# [What the exercise asks]
Copy each entry as it stands, leaving nothing out.

(Beginning of Stored data)

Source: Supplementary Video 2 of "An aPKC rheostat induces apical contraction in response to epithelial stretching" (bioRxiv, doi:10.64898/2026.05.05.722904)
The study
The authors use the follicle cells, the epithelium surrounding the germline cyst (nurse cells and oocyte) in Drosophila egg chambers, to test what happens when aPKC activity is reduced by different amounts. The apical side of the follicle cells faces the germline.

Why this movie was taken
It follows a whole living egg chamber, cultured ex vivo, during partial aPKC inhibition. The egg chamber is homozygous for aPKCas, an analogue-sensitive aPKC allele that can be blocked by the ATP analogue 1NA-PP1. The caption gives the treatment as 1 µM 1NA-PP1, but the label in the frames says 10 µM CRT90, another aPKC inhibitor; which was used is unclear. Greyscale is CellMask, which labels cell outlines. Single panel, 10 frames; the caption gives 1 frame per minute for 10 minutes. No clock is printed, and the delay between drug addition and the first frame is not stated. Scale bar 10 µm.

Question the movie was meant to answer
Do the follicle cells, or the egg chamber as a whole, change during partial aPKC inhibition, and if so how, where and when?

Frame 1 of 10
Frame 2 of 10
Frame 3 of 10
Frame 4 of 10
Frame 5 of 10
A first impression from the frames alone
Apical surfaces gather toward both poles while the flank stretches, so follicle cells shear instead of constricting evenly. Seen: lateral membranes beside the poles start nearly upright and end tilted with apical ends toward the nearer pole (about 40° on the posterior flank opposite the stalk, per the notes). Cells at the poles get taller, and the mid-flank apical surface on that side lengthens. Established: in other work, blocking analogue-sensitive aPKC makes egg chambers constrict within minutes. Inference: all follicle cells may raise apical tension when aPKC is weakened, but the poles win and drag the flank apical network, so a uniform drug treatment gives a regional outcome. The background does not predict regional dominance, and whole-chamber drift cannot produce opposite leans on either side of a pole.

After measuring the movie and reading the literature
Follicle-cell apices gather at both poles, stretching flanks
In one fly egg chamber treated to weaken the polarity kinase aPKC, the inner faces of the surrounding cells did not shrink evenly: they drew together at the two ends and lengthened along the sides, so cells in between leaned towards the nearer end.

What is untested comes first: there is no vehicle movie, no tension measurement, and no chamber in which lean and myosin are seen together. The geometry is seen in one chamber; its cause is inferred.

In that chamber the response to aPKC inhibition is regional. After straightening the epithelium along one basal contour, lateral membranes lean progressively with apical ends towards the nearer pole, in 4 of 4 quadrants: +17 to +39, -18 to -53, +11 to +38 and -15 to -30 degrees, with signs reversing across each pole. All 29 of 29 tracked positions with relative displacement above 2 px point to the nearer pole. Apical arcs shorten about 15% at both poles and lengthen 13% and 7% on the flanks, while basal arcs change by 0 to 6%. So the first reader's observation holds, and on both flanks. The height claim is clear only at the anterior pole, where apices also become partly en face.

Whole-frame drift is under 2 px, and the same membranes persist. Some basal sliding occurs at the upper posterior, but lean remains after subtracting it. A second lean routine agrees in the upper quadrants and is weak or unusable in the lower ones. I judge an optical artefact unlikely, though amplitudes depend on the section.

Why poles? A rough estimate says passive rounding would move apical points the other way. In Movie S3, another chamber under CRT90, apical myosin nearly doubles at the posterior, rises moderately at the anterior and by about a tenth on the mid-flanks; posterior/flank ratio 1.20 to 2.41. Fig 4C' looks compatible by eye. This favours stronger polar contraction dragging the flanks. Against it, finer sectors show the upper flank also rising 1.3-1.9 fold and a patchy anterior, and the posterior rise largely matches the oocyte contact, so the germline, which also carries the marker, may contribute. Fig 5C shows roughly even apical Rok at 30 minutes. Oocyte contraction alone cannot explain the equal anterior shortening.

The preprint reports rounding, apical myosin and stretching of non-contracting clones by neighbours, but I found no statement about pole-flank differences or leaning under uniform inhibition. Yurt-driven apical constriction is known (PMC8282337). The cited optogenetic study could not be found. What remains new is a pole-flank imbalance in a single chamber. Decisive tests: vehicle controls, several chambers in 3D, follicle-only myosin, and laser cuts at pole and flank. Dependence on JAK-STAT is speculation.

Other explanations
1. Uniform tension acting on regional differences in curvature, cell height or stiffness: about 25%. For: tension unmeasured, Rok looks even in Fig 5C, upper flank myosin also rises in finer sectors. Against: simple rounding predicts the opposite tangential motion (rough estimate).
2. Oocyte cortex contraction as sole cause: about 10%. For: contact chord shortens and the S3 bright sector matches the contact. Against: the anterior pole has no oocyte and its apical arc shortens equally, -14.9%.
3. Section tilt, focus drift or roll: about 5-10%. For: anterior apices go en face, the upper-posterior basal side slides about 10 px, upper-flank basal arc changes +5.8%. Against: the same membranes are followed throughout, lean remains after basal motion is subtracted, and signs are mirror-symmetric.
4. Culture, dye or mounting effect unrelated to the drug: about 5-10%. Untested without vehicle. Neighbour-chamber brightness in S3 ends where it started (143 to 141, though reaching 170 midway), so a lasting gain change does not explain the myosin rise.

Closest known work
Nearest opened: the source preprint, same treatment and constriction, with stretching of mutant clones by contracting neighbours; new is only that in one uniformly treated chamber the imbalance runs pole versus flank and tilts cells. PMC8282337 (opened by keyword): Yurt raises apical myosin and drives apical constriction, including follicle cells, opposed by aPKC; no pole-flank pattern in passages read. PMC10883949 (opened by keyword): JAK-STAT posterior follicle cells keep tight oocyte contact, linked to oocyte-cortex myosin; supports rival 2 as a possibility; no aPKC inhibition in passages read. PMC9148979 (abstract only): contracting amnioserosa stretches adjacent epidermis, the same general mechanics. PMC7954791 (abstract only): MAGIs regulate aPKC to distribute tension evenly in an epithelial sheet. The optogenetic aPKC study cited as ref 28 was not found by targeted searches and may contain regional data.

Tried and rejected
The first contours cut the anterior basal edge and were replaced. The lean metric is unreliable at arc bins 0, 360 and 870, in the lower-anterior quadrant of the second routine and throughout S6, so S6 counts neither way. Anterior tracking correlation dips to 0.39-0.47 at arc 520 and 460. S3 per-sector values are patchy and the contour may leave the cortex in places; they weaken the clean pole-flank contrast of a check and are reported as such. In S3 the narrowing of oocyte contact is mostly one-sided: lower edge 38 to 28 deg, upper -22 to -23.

(End of Stored data)

# [Exercise output]
Source: Supplementary Video 2 of "An aPKC rheostat induces apical contraction in response to epithelial stretching" (bioRxiv, doi:10.64898/2026.05.05.722904)
The study
The authors use the follicle cells, the epithelium surrounding the germline cyst (nurse cells and oocyte) in Drosophila egg chambers, to test what happens when aPKC activity is reduced by different amounts. The apical side of the follicle cells faces the germline.

Why this movie was taken
It follows a whole living egg chamber, cultured ex vivo, during partial aPKC inhibition. The egg chamber is homozygous for aPKCas, an analogue-sensitive aPKC allele that can be blocked by the ATP analogue 1NA-PP1. The caption gives the treatment as 1 µM 1NA-PP1, but the label in the frames says 10 µM CRT90, another aPKC inhibitor; which was used is unclear. Greyscale is CellMask, which labels cell outlines. Single panel, 10 frames; the caption gives 1 frame per minute for 10 minutes. No clock is printed, and the delay between drug addition and the first frame is not stated. Scale bar 10 µm.

Question the movie was meant to answer
Do the follicle cells, or the egg chamber as a whole, change during partial aPKC inhibition, and if so how, where and when?

Frame 1 of 10
Frame 2 of 10
Frame 3 of 10
Frame 4 of 10
Frame 5 of 10
A first impression from the frames alone
Apical surfaces gather toward both poles while the flank stretches, so follicle cells shear instead of constricting evenly. Seen: lateral membranes beside the poles start nearly upright and end tilted with apical ends toward the nearer pole (about 40° on the posterior flank opposite the stalk, per the notes). Cells at the poles get taller, and the mid-flank apical surface on that side lengthens. Established: in other work, blocking analogue-sensitive aPKC makes egg chambers constrict within minutes. Inference: all follicle cells may raise apical tension when aPKC is weakened, but the poles win and drag the flank apical network, so a uniform drug treatment gives a regional outcome. The background does not predict regional dominance, and whole-chamber drift cannot produce opposite leans on either side of a pole.

After measuring the movie and reading the literature
Follicle-cell apices gather at both poles, stretching flanks
In one fly egg chamber treated to weaken the polarity kinase aPKC, the inner faces of the surrounding cells did not shrink evenly: they drew together at the two ends and lengthened along the sides, so cells in between leaned towards the nearer end.

What is untested comes first: there is no vehicle movie, no tension measurement, and no chamber in which lean and myosin are seen together. The geometry is seen in one chamber; its cause is inferred.

In that chamber the response to aPKC inhibition is regional. After straightening the epithelium along one basal contour, lateral membranes lean progressively with apical ends towards the nearer pole, in 4 of 4 quadrants: +17 to +39, -18 to -53, +11 to +38 and -15 to -30 degrees, with signs reversing across each pole. All 29 of 29 tracked positions with relative displacement above 2 px point to the nearer pole. Apical arcs shorten about 15% at both poles and lengthen 13% and 7% on the flanks, while basal arcs change by 0 to 6%. So the first reader's observation holds, and on both flanks. The height claim is clear only at the anterior pole, where apices also become partly en face.

Whole-frame drift is under 2 px, and the same membranes persist. Some basal sliding occurs at the upper posterior, but lean remains after subtracting it. A second lean routine agrees in the upper quadrants and is weak or unusable in the lower ones. I judge an optical artefact unlikely, though amplitudes depend on the section.

Why poles? A rough estimate says passive rounding would move apical points the other way. In Movie S3, another chamber under CRT90, apical myosin nearly doubles at the posterior, rises moderately at the anterior and by about a tenth on the mid-flanks; posterior/flank ratio 1.20 to 2.41. Fig 4C' looks compatible by eye. This favours stronger polar contraction dragging the flanks. Against it, finer sectors show the upper flank also rising 1.3-1.9 fold and a patchy anterior, and the posterior rise largely matches the oocyte contact, so the germline, which also carries the marker, may contribute. Fig 5C shows roughly even apical Rok at 30 minutes. Oocyte contraction alone cannot explain the equal anterior shortening.

The preprint reports rounding, apical myosin and stretching of non-contracting clones by neighbours, but I found no statement about pole-flank differences or leaning under uniform inhibition. Yurt-driven apical constriction is known (PMC8282337). The cited optogenetic study could not be found. What remains new is a pole-flank imbalance in a single chamber. Decisive tests: vehicle controls, several chambers in 3D, follicle-only myosin, and laser cuts at pole and flank. Dependence on JAK-STAT is speculation.

Other explanations
1. Uniform tension acting on regional differences in curvature, cell height or stiffness: about 25%. For: tension unmeasured, Rok looks even in Fig 5C, upper flank myosin also rises in finer sectors. Against: simple rounding predicts the opposite tangential motion (rough estimate).
2. Oocyte cortex contraction as sole cause: about 10%. For: contact chord shortens and the S3 bright sector matches the contact. Against: the anterior pole has no oocyte and its apical arc shortens equally, -14.9%.
3. Section tilt, focus drift or roll: about 5-10%. For: anterior apices go en face, the upper-posterior basal side slides about 10 px, upper-flank basal arc changes +5.8%. Against: the same membranes are followed throughout, lean remains after basal motion is subtracted, and signs are mirror-symmetric.
4. Culture, dye or mounting effect unrelated to the drug: about 5-10%. Untested without vehicle. Neighbour-chamber brightness in S3 ends where it started (143 to 141, though reaching 170 midway), so a lasting gain change does not explain the myosin rise.

Closest known work
Nearest opened: the source preprint, same treatment and constriction, with stretching of mutant clones by contracting neighbours; new is only that in one uniformly treated chamber the imbalance runs pole versus flank and tilts cells. PMC8282337 (opened by keyword): Yurt raises apical myosin and drives apical constriction, including follicle cells, opposed by aPKC; no pole-flank pattern in passages read. PMC10883949 (opened by keyword): JAK-STAT posterior follicle cells keep tight oocyte contact, linked to oocyte-cortex myosin; supports rival 2 as a possibility; no aPKC inhibition in passages read. PMC9148979 (abstract only): contracting amnioserosa stretches adjacent epidermis, the same general mechanics. PMC7954791 (abstract only): MAGIs regulate aPKC to distribute tension evenly in an epithelial sheet. The optogenetic aPKC study cited as ref 28 was not found by targeted searches and may contain regional data.

Tried and rejected
The first contours cut the anterior basal edge and were replaced. The lean metric is unreliable at arc bins 0, 360 and 870, in the lower-anterior quadrant of the second routine and throughout S6, so S6 counts neither way. Anterior tracking correlation dips to 0.39-0.47 at arc 520 and 460. S3 per-sector values are patchy and the contour may leave the cortex in places; they weaken the clean pole-flank contrast of a check and are reported as such. In S3 the narrowing of oocyte contact is mostly one-sided: lower edge 38 to 28 deg, upper -22 to -23.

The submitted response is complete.